7/12/2023

Budget Season Foundations: Establishing your Revenue target for next year

Budget season is an incredibly busy time of year.  You are delivering results today for your monthly and quarterly goals, you are planning strategically for the next quarter, and now you need to think about next year. 

If you are like me, getting started on something new can be hard. As it relates to your budget season cycle, I recommend the following steps to help you get started in a fast and tangible ways. 

Step 1:  Understand the state of your business via analysis

Become a student of your business.  Look at your YTD date performance (revenue, margin, sales, opex, consumer sentiment). Compare your YTD performance to prior years. Understand your current trends.  Evaluate your trends through the lens of prior year performance. Take a 360-degree point-of-view of the consumer and competitive landscape for your business. 

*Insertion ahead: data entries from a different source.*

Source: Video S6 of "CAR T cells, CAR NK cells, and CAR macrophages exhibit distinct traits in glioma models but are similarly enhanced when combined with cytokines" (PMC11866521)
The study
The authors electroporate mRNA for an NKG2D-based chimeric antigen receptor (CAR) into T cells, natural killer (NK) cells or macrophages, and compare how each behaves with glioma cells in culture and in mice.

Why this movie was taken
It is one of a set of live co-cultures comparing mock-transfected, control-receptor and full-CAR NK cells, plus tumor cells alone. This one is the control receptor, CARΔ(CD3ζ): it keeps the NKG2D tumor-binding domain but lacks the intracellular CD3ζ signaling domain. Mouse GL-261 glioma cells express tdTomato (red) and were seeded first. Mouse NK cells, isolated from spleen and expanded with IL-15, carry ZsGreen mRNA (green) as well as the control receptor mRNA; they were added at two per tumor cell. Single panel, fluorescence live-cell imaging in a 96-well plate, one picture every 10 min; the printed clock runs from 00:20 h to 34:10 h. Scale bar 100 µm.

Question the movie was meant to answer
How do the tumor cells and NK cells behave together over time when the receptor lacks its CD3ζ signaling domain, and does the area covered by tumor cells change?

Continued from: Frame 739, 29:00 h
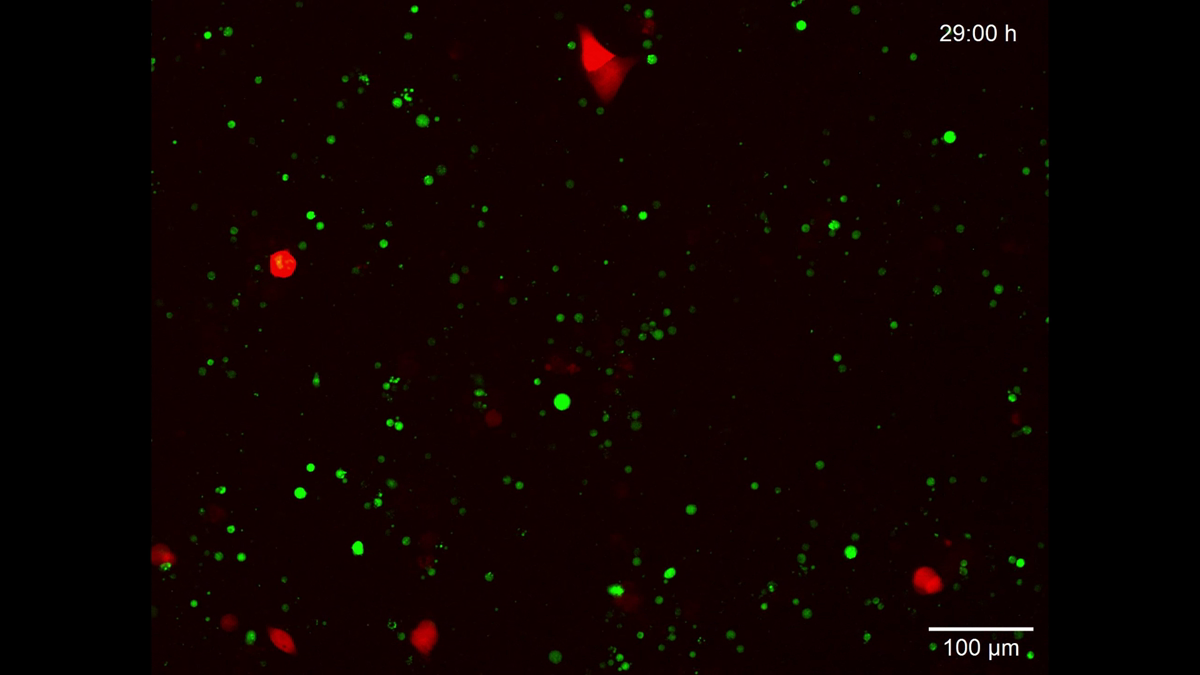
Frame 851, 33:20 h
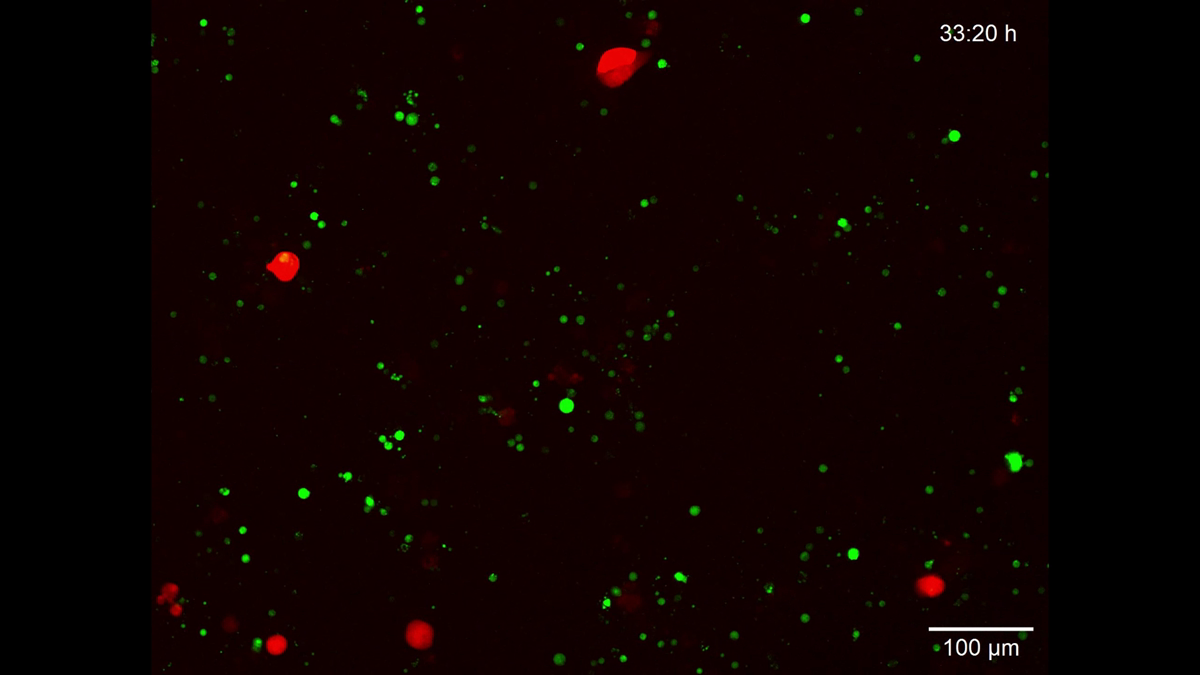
The surviving glioma cells contract, with no clear sign of a renewed NK assault. The top pair extends a longer arm through 31:20, then pulls it in by 31:40 and becomes a compact body, still divided by a sharp border and with no NK signal over it; since it has recovered from rounding before, this may be another shape cycle. The lower-left spindle shortens with NK cells touching it at 30:00, rounds by 30:30 and stays round, with an NK cell nearby, so its recovery has stalled.

A left-edge glioma cell, touched by an NK cell at 29:00, splits into lobes and is a cluster of small bodies by 33:20. This suggests apoptosis, possibly NK-triggered, although NK contact is not sustained. The swollen left-hand cell regrows a knob while keeping tdTomato, hinting at residual cortical activity.

Most NK cells stay round, but one bright cell appears to crawl over 100 µm between 29:40 and 31:10 and joins other NK cells rather than a tumor cell. Motility persists in a few; targets are now sparse.

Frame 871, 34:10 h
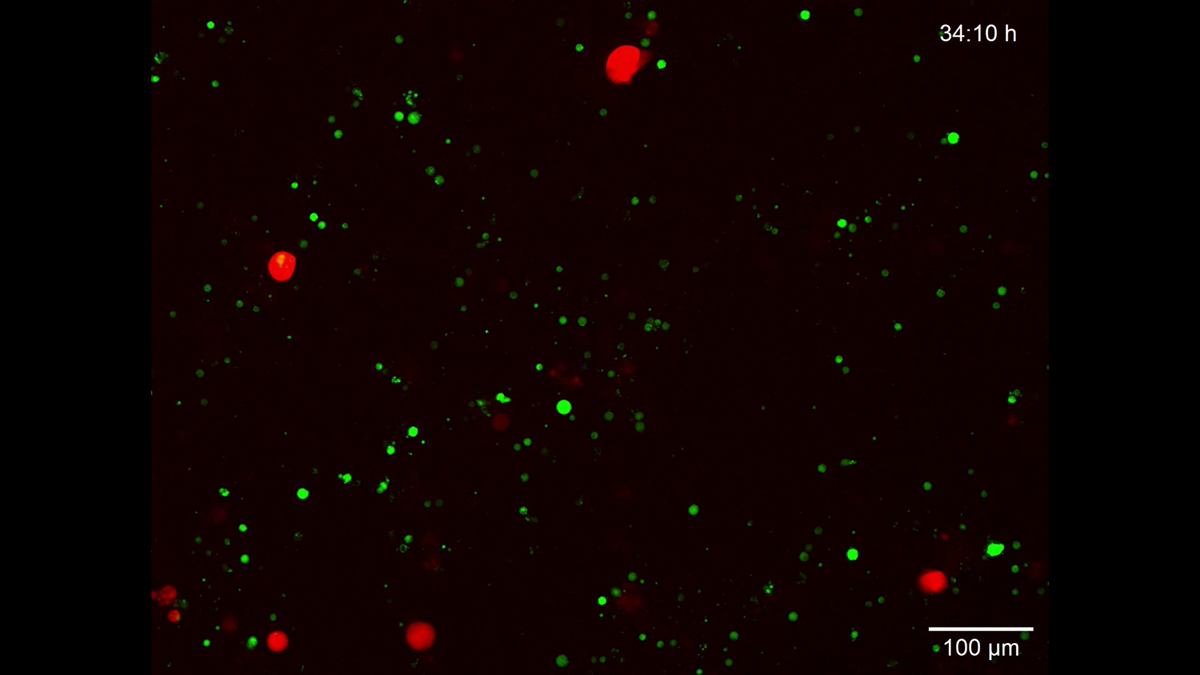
A few NK cells still patrol at the end, but they find almost nothing to kill. One bright cell appears to crawl about 240 µm from the lower middle to NK debris beside a dim tumor remnant at mid-field, near 5 µm/min and typical of motile lymphocytes. Another, near the right edge, moves roughly 85 µm while changing shape. Both must keep working actin machinery, so scarce targets as well as NK decline probably limit late killing.

The top tumor pair stays compact without re-spreading, and its bright part now covers much of the dimmer one, which supports two overlapping cells. The swollen left-hand cell retracts its knob by 33:40 and keeps its tdTomato and internal NK spots. The lower-left spindle remains round.

Overall, tumor-covered area ends near 7% of its starting value, though rounding, drift and lysis all contributed. In the sister wells, tumor cells alone spread to more than twice their starting area, while mock NK cells leave about 1% and full-CAR NK cells about 5%. NK cells therefore clear glioma without CD3ζ and without any added receptor, probably through their native receptors.

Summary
NK cells test glioma cells by contact, and enough activating signal triggers killing, probably by perforin and granzymes. At 00:20 many GL-261 cells are spread, though others are already round. Between 00:30 and 02:10, NK-contacted cells retract, round up and bleb; few well-spread cells remain, yet tumor-covered area is still about 74% of the start. Holdouts mostly give way later (the upper-left sheet from 02:20, the last of the flat pair at 04:20), so much resistance is delay. Many hit cells pass from blebs to smooth spheres that keep tdTomato, in some cases for hours. Covered area falls most steeply from 03:20 (64%) to 05:00 (37%), reaching about 18% by 08:20, as bodies burst, drift or detach. One lower-middle cell contracts at 04:40, 06:50 and 11:30 and re-spreads by 06:40, 10:40 and 16:00, before a last collapse at 18:20. NK cells round up from about 8 h and most are round by 16:00, although a few still crawl at the end. The top survivors spread by 24:40, contract again between 31:20 and 31:40, and are compact at 34:10 among a handful of bright bodies.

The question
Largely answered. NK cells with the CD3ζ-less receptor engage glioma cells, and tumor-covered area falls to about 37% by 05:00, 10% by 16:00 and 7% by 34:10, with only brief late re-spreading. In the tumor-alone well, area instead grows to about 2.4 times the start, so plain culture or imaging stress does not explain the loss. Mock NK cells leave 17% at 05:00 and about 1% at the end; full-CAR NK cells leave 29% and about 5%. Killing therefore needs neither CD3ζ nor the added receptor, as the authors also report, and native NK receptors are the likeliest drivers. The authors find that killing across cell lines is inversely related to MHC class I, and not to RAE-1, which suggests missing-self recognition as well as NKG2D. These are single fields with unequal numbers of visible NK cells (more in the mock well, fewer in the full-CAR well), so small differences between wells mean little without replicates. With no death marker, area loss also includes rounding and drift.

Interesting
1. One glioma cell, followed in successive pictures from 04:30 to 20:20, re-spreads after three NK-associated collapses before a fourth appears lethal. This fits repair of sublethal damage: in cytotoxic T cell attacks, damage fades with a half-life near one hour, and closely spaced hits kill (PMC8410835). Confidence is fairly good for the shape history, moderate for the mechanism. Test with single-cell tracking, calcium and caspase reporters, and perforin-deficient NK cells.

2. Many hit cells bleb, then become smooth spheres that retain tdTomato; some small spheres may be shed fragments. Two end by losing signal in place, a large one at 06:00-06:10 leaving a dim remnant and one from 18:00 to 18:40 under an NK cell, while others visibly drift. This may be slow swelling after apoptosis or gasdermin-dependent lysis; the shape sequence is fairly sure, the mechanism is not. Test with annexin V and a membrane-impermeant DNA dye, plus caspase inhibition or gasdermin-E knockout.

3. NK signal lies within a swollen tumor cell's outline from 16:40, shifts position inside it for hours and is spotted by 29:00. It could be cell-in-cell entry and degradation, or an NK cell and then debris on top; confidence is low. NK cells round up on the same schedule in the mock and full-CAR wells, so their decline is probably a culture effect. Test with confocal z-stacks, a lysosome dye and an NK viability dye, with and without added IL-15.

Step 2:  Lock-in your EOY Expectations.

Identify where you will land financially at the end of your current fiscal year.  Because you became a student of your business, you are now well versed on your current performance and the opportunity/risks in your business.  Apply your learnings and build out a data-driven forecast model using your current YTD trends to identify where you will end your fiscal year financially.  I personally like to build in “low, mid, high” assumptions into the forecast model using your historical performance trends to help build some flexibility into you budget season plans.   
  
Step 3:  Establish your revenue goals for the upcoming year

Set your “top-down” revenue goals for your annual budget.  Now that you have a data-driven forecast where you will finish your fiscal year, you can now apply “simply math” to identify your revenue targets for the upcoming year.  I will share a simple math example to this exercise.

·       You are given direction that you need to deliver a 7% increase in revenue over your current performance

·       Your forecast model predicts the following for your year-end performance:

Low- $100M
Mid- $105M
High- $110M

By applying your 7% year-over-year performance to your forecasted expectations, you now can get started knowing that you need to deliver between $107M-$118M next year.

As you continue through the budget cycle (which from my experience can range anywhere from 3-5 months), you will be able to refine your forecast assumptions as your monthly performance comes in each month.

This 3-step process can help you kickstart your budget cycle, and equip the rest of your team now that you have established these high-level “top down” revenue assumptions.